Exogenous Hydrogen Sulfide Offers Neuroprotection on Intracerebral Hemorrhage Injury Through Modulating Endogenous H(2)S Metabolism in Mice

Hydrogen sulfide (H(2)S), an important endogenous signaling molecule, has a significant neuroprotective role in the central nervous system. In this study, we examined the protective effects of exogenous H(2)S against intracerebral hemorrhage (ICH), as well as its underlying mechanisms. We investigated the effects of exogenous H(2)S on ICH using Western blotting, injury volume, measurement of brain edema, propidium iodide (PI) staining, and behavior assessment, respectively.

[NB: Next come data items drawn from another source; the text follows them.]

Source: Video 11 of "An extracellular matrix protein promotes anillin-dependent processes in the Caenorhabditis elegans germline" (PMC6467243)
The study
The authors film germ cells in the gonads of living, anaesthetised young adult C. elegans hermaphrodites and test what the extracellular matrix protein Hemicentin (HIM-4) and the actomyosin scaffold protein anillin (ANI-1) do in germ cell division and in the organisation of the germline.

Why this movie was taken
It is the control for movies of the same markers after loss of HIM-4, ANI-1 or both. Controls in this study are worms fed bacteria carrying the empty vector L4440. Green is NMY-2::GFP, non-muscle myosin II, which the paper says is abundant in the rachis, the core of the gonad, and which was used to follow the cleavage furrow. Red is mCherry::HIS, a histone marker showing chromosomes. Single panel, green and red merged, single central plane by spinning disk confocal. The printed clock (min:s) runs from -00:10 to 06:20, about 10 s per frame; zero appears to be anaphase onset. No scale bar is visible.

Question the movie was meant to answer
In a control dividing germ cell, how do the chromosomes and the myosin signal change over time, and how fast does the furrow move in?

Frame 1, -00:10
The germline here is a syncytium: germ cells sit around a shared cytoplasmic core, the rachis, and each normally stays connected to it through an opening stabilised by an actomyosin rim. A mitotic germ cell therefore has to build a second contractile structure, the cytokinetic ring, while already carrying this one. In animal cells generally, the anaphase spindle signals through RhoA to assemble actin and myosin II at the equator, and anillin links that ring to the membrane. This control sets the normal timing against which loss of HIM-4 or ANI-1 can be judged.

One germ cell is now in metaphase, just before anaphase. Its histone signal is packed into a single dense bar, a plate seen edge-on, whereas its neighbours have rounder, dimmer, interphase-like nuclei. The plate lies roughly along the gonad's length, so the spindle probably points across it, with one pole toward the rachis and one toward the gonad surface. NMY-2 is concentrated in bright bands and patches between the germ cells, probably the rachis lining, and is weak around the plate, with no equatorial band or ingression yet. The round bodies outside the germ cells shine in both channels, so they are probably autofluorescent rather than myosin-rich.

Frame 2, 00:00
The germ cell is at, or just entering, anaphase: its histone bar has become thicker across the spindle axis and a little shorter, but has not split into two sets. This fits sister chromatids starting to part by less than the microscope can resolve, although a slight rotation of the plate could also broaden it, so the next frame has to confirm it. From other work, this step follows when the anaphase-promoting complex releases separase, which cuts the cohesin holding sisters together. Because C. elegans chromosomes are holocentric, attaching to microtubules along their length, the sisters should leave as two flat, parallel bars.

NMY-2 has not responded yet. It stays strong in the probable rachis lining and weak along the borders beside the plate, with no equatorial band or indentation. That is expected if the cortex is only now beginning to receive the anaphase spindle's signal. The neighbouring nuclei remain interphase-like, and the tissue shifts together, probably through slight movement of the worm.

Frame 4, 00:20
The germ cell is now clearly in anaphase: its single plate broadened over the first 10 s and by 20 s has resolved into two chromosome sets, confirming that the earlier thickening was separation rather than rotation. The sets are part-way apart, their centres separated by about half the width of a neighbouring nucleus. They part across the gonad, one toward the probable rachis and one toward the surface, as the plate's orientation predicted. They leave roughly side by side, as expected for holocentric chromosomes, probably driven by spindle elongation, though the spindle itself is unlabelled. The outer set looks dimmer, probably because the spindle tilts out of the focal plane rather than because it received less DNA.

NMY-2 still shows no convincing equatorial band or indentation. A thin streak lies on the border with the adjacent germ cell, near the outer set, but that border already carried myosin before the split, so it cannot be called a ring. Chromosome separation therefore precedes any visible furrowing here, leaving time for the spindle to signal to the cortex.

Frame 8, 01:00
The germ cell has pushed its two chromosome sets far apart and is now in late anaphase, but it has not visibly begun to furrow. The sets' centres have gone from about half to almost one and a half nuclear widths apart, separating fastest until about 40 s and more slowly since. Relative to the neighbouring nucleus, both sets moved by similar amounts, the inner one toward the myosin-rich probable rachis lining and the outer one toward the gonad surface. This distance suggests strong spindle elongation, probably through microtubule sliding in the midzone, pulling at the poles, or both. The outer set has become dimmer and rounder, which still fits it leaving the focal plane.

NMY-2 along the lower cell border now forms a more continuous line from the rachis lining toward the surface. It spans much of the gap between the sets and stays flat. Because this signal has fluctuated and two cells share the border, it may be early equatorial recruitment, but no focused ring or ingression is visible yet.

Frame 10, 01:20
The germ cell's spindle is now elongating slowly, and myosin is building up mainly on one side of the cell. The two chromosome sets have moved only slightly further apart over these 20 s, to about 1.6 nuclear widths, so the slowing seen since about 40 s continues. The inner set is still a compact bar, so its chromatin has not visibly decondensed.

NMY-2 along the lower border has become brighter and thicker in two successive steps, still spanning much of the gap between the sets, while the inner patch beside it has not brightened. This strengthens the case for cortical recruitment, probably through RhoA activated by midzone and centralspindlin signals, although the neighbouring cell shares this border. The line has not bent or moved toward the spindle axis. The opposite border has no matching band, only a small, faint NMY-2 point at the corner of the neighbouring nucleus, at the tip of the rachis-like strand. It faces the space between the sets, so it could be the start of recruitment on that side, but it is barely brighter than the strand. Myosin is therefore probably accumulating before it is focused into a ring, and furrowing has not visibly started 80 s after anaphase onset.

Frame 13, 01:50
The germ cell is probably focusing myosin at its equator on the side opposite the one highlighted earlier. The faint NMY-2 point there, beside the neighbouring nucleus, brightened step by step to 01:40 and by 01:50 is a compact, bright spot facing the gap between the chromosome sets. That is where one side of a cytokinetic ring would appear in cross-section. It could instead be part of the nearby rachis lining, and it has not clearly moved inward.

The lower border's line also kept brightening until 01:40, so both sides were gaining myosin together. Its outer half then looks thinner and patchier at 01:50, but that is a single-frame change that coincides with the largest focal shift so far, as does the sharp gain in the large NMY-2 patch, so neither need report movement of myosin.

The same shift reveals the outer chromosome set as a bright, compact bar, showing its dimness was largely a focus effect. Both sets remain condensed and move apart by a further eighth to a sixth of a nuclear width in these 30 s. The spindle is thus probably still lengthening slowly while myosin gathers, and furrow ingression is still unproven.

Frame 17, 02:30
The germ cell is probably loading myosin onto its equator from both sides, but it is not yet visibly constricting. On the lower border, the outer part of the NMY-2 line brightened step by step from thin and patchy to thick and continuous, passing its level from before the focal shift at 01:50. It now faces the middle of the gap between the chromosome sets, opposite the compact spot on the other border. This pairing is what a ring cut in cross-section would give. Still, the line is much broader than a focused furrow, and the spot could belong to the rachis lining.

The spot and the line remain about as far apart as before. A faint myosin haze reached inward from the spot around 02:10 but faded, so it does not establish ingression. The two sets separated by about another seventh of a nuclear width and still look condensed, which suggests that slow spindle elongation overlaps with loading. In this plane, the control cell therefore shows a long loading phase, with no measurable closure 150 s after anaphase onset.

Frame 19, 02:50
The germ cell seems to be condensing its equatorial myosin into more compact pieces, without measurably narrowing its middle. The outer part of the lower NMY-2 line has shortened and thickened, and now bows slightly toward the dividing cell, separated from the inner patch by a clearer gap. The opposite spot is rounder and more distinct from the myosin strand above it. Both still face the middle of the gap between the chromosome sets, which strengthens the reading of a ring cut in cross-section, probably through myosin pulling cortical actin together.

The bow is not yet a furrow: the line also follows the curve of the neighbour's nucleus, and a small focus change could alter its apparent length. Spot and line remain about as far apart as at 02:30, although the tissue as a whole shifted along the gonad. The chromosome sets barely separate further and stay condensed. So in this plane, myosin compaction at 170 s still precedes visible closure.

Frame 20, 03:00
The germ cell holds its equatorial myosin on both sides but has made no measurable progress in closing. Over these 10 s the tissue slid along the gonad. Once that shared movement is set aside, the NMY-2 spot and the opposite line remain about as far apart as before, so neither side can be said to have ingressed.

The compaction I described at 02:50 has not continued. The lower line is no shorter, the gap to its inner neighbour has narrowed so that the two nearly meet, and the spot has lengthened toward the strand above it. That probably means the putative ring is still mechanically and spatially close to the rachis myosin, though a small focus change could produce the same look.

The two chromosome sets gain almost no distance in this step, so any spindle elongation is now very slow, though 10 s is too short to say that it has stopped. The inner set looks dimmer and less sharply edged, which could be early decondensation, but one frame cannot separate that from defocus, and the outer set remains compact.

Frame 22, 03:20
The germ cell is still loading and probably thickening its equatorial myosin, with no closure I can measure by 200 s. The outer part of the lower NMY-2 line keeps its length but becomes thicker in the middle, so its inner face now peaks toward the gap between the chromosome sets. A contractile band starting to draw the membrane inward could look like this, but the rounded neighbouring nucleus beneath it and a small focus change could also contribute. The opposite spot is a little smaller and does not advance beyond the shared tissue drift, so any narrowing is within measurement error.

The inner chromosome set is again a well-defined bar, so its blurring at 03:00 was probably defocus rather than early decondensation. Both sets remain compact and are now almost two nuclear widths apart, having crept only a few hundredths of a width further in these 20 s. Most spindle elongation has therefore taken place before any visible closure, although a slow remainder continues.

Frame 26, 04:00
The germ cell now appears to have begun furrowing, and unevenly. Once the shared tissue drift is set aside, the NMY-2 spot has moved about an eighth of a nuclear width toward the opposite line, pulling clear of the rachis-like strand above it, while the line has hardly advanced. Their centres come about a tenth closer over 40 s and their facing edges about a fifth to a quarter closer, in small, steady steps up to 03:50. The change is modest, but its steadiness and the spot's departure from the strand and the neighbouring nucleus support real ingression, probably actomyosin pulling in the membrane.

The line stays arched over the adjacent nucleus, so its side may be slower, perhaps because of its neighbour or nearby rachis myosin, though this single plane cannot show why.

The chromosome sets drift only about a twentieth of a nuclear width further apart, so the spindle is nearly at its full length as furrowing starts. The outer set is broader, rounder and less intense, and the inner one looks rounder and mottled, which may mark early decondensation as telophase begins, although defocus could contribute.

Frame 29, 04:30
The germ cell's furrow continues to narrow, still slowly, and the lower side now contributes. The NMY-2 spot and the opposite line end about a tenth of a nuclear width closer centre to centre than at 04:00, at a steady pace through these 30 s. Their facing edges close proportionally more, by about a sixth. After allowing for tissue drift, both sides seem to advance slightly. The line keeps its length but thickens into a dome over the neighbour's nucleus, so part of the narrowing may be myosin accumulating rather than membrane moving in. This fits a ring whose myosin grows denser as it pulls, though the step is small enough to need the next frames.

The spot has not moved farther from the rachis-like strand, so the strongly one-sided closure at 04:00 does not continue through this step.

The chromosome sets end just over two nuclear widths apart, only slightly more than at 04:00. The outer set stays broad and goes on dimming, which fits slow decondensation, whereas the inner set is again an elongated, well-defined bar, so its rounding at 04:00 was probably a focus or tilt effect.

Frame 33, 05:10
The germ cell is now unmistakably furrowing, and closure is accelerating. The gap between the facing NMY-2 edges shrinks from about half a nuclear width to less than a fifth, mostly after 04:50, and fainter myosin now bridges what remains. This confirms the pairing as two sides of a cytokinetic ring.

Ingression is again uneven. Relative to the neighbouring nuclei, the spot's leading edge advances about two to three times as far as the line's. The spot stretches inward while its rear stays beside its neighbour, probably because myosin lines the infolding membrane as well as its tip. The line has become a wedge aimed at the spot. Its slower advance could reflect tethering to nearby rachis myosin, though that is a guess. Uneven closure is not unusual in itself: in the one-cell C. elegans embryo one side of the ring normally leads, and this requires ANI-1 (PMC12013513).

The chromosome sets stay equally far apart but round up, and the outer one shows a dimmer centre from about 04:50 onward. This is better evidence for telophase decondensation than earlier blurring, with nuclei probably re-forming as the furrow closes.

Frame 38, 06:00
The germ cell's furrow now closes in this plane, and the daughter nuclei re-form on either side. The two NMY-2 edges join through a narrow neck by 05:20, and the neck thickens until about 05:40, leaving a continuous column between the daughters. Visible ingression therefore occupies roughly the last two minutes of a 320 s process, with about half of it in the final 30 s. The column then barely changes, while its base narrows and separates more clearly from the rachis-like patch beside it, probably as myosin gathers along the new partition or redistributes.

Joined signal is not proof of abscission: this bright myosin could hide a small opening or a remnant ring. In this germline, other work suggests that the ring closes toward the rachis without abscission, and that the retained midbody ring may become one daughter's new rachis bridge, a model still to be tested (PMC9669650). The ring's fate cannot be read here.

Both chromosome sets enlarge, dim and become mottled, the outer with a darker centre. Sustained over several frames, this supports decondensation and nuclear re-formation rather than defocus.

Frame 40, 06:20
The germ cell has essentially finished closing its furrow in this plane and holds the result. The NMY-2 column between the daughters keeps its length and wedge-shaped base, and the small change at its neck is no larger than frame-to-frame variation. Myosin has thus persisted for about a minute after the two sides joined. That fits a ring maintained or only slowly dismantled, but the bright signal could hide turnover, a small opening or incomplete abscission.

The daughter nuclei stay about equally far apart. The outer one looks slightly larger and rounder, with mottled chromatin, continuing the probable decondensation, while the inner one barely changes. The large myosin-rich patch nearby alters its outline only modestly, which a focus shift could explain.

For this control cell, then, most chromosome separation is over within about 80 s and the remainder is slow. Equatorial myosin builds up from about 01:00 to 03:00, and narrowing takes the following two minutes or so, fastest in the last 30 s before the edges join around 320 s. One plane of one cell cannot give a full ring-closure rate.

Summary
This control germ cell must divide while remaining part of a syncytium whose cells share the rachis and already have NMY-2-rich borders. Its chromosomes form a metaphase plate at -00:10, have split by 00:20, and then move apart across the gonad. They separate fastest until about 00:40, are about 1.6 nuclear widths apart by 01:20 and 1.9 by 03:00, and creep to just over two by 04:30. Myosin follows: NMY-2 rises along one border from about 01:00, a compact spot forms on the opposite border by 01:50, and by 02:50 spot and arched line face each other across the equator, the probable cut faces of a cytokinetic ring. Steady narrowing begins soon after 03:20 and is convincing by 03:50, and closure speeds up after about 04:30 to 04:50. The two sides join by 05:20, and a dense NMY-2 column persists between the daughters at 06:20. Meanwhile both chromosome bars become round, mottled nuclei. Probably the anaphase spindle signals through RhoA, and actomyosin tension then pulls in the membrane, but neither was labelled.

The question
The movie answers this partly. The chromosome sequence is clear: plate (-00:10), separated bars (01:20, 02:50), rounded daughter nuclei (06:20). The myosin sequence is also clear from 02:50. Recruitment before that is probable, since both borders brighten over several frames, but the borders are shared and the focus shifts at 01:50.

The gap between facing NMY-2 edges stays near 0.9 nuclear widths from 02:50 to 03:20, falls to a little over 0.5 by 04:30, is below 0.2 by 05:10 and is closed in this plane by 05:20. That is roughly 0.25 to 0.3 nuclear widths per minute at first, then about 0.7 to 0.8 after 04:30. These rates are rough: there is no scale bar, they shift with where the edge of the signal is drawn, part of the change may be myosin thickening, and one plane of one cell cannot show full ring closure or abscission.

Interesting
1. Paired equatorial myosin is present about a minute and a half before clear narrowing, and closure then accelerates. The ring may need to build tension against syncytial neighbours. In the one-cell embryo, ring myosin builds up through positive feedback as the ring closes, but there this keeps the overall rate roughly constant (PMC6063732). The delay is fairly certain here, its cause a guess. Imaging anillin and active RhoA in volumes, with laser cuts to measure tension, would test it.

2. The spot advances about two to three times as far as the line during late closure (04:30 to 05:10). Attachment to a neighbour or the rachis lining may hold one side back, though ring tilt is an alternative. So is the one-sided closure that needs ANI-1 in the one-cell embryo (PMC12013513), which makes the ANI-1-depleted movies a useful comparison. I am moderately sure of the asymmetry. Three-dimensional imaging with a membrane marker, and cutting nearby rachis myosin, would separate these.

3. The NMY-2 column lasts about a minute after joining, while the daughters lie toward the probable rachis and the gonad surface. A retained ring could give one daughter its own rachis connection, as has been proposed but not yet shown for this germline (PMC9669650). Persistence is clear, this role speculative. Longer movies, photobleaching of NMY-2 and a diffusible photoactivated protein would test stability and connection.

We found that endogenous H(2)S production was downregulated in the brain after ICH, which is caused by the decrease in cystathionine β-synthase (CBS) as the predominant cerebral H(2)S-generating enzyme in the brain. Treatment with sodium hydrosulfide (NaHS; an H(2)S producer) could restore the H(2)S production and the expression of CBS. NaHS could also attenuate brain edema, injury volume, and neurological deficits in the Morris water maze test after ICH. Western blotting results indicated that H(2)S pretreatment reversed the increase in caspase 3 cleavage and the decrease in Bcl-2, suppressed the activation of autophagy marker (LC3II and Beclin-1), and maintained the p62 level in injured striatum post-ICH. However, H(2)S could not restore brain CBS expression and H(2)S content, reduce brain edema, and improve motor performance and memory function after ICH through modulating autophagy and apoptosis when pretreated with the CBS inhibitor aminooxyacetic acid (AOAA). We also found that AOAA reduced the endogenous H(2)S production through inhibiting the enzyme activity of CBS rather than modulating the expression of CBS protein level. These present results indicate that H(2)S may possess potential therapeutic value in the treatment of brain injury after ICH, and the protective effect of exogenous H(2)S against ICH may be not a direct action but an indirect effect through inducing endogenous H(2)S metabolism responses.